The one English (almost) phrase every Hanoian seems to know is "Hello, motobi'..?" If you're a Westerner you can't walk ten feet without hearing it. Every Vietnamese man with a motorbike is, at least potentially, a 'xe om' or taxi driver. Think about it. If the poverty line in the city is 12 million dong a year, one merely has to earn 33,000 dong a day to stay out of poverty. A ten minute ride costs about 20,000 dong, so if a man can find two good customers a day he can make a living.

There are several xe oms on every block in Hanoi, and since it doesn't cost anything to ask, you can expect to get asked by every single driver you walk past. Some of them are damnably persistent. One wanted to shake my hand. Because it seemed rude to refuse, I shook his hand and then he didn't want to let go. I have to say this for the Vietnamese, though. Something like that could have turned ugly in some countries, but even this "Klingon" shared an amiableness that seems almost universal here. I'm sure there are some bad men in a town this size, but so far I haven't seen a single argument, rude gesture, or threatening look. Equanimity rules here.

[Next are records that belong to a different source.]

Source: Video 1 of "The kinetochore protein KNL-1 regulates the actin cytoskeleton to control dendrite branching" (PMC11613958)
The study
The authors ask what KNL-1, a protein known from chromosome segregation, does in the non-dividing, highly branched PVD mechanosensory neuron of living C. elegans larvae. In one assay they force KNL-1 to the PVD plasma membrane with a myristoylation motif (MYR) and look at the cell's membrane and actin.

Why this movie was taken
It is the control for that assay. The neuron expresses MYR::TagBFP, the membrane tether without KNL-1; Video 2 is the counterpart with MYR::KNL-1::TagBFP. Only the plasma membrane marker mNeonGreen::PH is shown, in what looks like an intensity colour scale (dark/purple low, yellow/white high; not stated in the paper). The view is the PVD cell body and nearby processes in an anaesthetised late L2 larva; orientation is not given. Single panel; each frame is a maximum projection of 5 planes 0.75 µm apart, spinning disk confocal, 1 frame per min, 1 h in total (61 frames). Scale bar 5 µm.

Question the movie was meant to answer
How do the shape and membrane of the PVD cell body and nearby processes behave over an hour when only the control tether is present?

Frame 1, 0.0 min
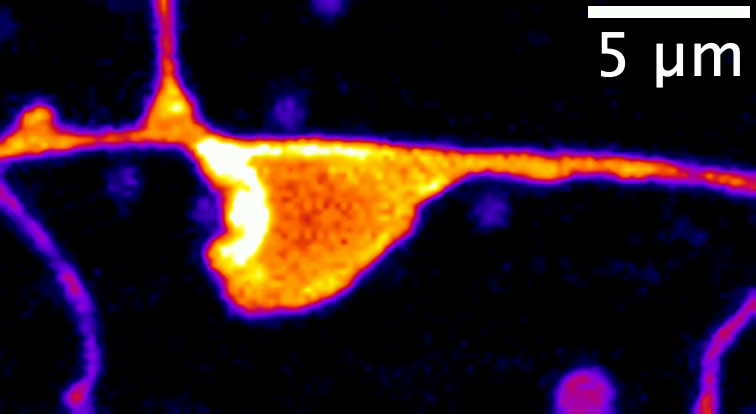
The PVD neuron is a non-dividing mechanosensory cell lying beside the worm's epidermis. Its cell body gives off long primary dendrites, from which higher-order branches grow toward the body-wall muscle during larval life, and a single axon that joins the ventral nerve cord (PMC6605669). Such a cell keeps its shape through the balance of cortical actin, microtubules, membrane supply and adhesion to its surroundings. PH domains of this kind generally bind phosphoinositides in the plasma membrane, so mNeonGreen::PH outlines the cell but does not report actin directly. The study asks whether KNL-1 at the membrane alters this surface; here the tether carries no KNL-1, so the movie gives the baseline.

At the start the neuron is intact. Its smooth, wedge-shaped soma tapers into a primary dendrite on one side and joins a process on the other, where a branch rises from a broad triangular base and a short stub farther along is probably a nascent branch. One flank of the soma carries a small bulge and, centred about 0.8 to 1 µm inside the edge, a dense crescent of marker next to the dimmer cell centre. The centre probably holds the nucleus, so the crescent may be internal membrane packed between nucleus and flank, although folded or steep plasma membrane summed in projection could look the same. The soma shows no long filopodia or large protrusions. The fainter neurites nearby cannot be assigned from this frame.

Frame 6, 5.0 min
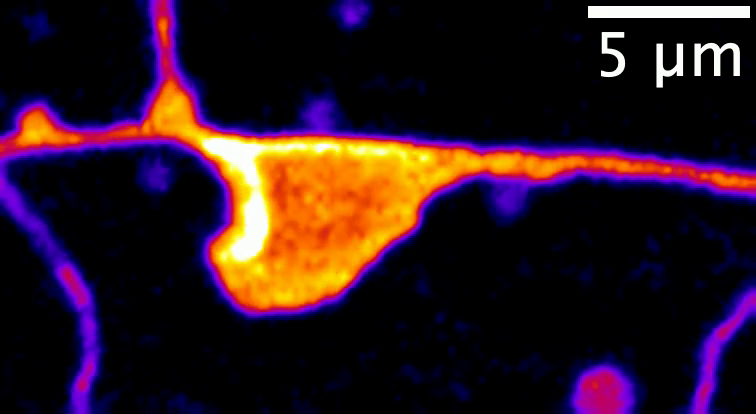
The PVD neuron holds its form: the soma stays wedge-shaped, its edge sends out no filopodia or blebs, and the branch with its triangular base stays in place. The small stub becomes more conical but does not lengthen, so it shows no net outgrowth yet.

The soma changes only modestly, at the flank with dense marker. The crescent narrows, mostly within the first minute or two, and the indentation above the bulge becomes smoother. Probably the cortex and any folded membrane there are adjusting slightly, though a faint spot overlapping that flank at first may have blurred its outline. In one thin neurite nearby, a swelling shifts and fades and the shaft straightens a little, which suggests local membrane redistribution or slackening.

The faint round bodies drift together by roughly 0.5 to 1 µm while the neurites stay beside the soma. They therefore probably belong to another tissue, perhaps as autofluorescent granules, that slides slightly relative to the neuron.

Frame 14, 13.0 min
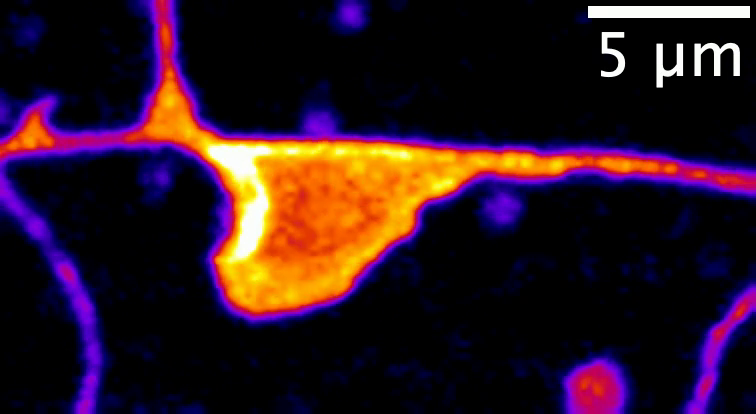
The PVD neuron's main change is at the stub on the process, which puts out a fine protrusion. The stub narrows while keeping its height, starts to lean by 10 min, and by 11 min carries a thin, hooked tip that reaches about 0.8 µm toward the soma from the centre of the base. The tip is longest at 11 to 12 min; by 13 min it has drawn back a little and straightened, while the base stays broad. In PVD dendrites at the next larval stage, actin-rich swellings appear 1 to 2 min before filopodia sprout from them, and only some of these filopodia become branches (PMC8290545). The stub and its tip fit that sequence, though here the swelling stood for at least 10 min before anything sprouted. Local actin assembly probably pushes the membrane out; the PH marker cannot show that.

The soma remodels only slightly. Its flank bulge flattens, passing through a small pointed corner at 12 min, and the opposite edge becomes a little more scalloped, consistent with minor cortical adjustment. It sends out no long protrusions, and the established branch keeps its place. The control tether therefore leaves the soma stable while still permitting localised outgrowth on a neurite.

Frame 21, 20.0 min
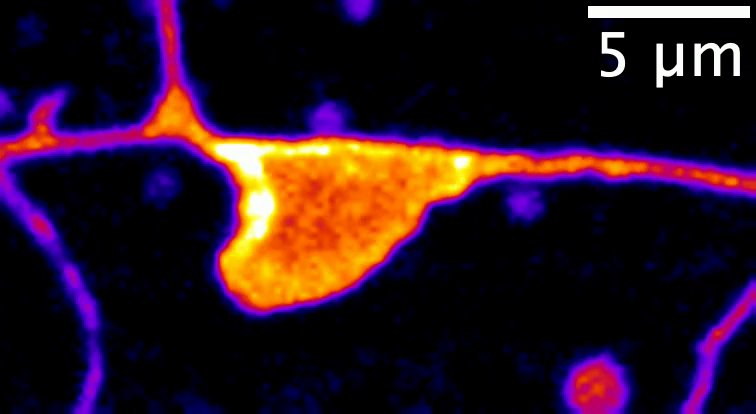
The PVD soma is redistributing marker-rich membrane within a stable outline. The dense crescent inside its flank holds through 16 min, then looks narrower and breaks up by 19 to 20 min, leaving a short patch separate from the dense upper corner. The change is modest, because the crescent's area relative to the rest of the soma falls by only about a tenth while the whole neuron dims slightly; membrane there may be spreading or moving, or may be tilting in projection. From 18 to 20 min a marker-rich spot appears successively farther along the soma's upper edge, ending at the taper into the opposite neurite. If this is one object, it travels about 2 µm per minute, perhaps as a membrane carrier or ruffle, but one-minute sampling cannot prove its identity.

The outgrowth keeps nearly the same height through 19 min while it dims and its base narrows and loses marker. At 20 min it extends again, still leaning toward the soma, to about 1.5 µm along its length. The swelling is therefore probably being emptied as the outgrowth becomes a slender filopodium. The soma still makes no protrusions.

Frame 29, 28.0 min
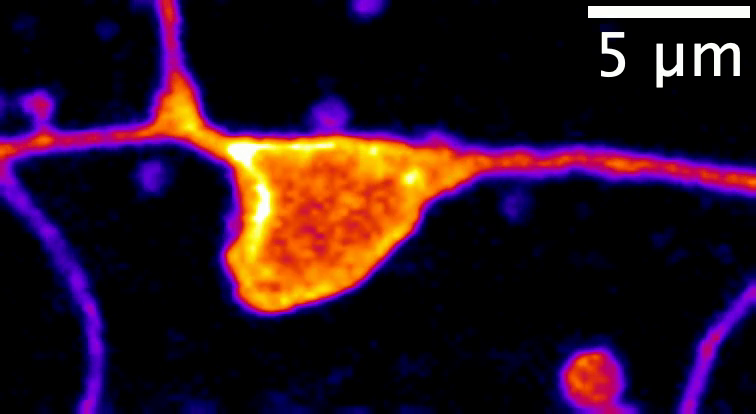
The outgrowth on the process slims and then retracts rather than elongating. Its swollen base collapses by 21 min, but the tip keeps its lean toward the soma and its height of about 1 µm until 23 to 24 min. It then shrinks to an upright peg of 0.8 to 0.9 µm at 25 to 27 min. At 28 min it ends in a small knob leaning away from the soma, opposite to its earlier lean. This favours an exploratory, filopodium-like protrusion over a committed branch, probably reflecting alternating actin assembly and disassembly. The knob appears in only one frame, so it could be new membrane at the tip or a passing body overlapping it.

The soma's dense crescent becomes a thin line by 23 min and stays thin, at about two thirds of its starting area even relative to the somewhat dimmer soma, so the loss of dense signal continues rather than reversing. The flank bulge draws in and becomes more angular, suggesting slow cortical adjustment. The marker-rich spot at the taper peaks at 21 min and is gone by 23 min, with no visible passage into the neurite. A low, faint bump appears outside the upper edge near the taper from 21 to 22 min and brightens; it could be a small bleb or one of the neighbouring round bodies arriving. The soma still sends out no long protrusions, and the established branch remains stable.

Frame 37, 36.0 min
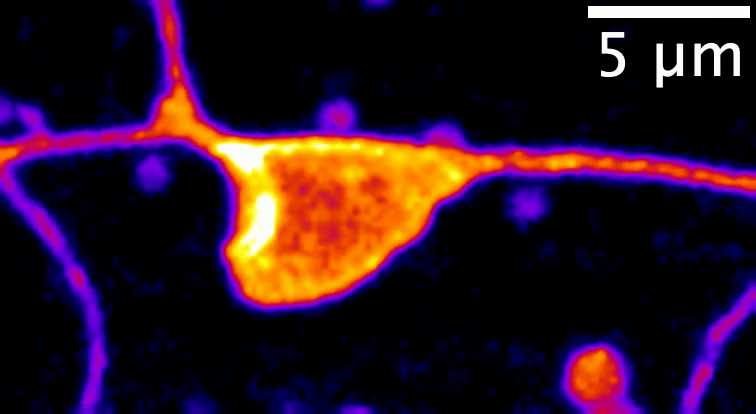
The nascent outgrowth re-extends, now away from the soma. The knob seen at 28 min becomes a side arm at 29 min, which lengthens to roughly 1 µm and runs nearly parallel to the process at 31 to 33 min. The knob was therefore probably the start of new growth, not a passing body. By 35 to 36 min the arm is shorter and fainter, and the stalk leans away from the soma. Extending, retracting and switching direction within minutes fits an exploratory filopodium, probably driven by actin turnover; no stable branch has formed.

In the soma, the dense crescent regains area from 31 min and condenses into a shorter, thicker patch by 35 to 36 min, consistent with local accumulation or rearrangement of membrane just inside the flank. A faint body beside that flank is clear from 30 to 34 min and gone by 36 min. It emerges when the other faint round bodies have slid toward that side, as a similar one did at 14 to 17 min, so it is probably a neighbouring body uncovered from behind the soma rather than a bleb. Marker-rich spots near the opposite taper brighten at 33 min, then fade, suggesting transient membrane clustering without evident export. The soma and established branch otherwise hold their form.

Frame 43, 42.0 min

News item: a man found 56 unexploded bombs this week on a river bank in a suburb of Hanoi near Long Bien Bridge. These, of course, are left over from the Vietnam War (known to the Vietnamese as "the American War"). How they could have remained undiscovered for 35 years in such a crowded area is a mystery.

1 comment:

The Napkin Dad said...

Hey there,
I take photo of people often and I find the best help in that regard is to 1. Ask nicely, introduce yourself, and smile. 2. Explain what you want the photo for; to send back home, to show to a friend, etc. 3. Have a card to give to them (with your blog address on it in your case).
While many may not have computers or know of blogs, many actually will I bet. I think once you start asking and taking photos you will get a feel for whom and when it is ok, for whom and when it is not.
But if the city is a amiable as you say, then I can't imagine you would get much more than a kind 'no' at the worst.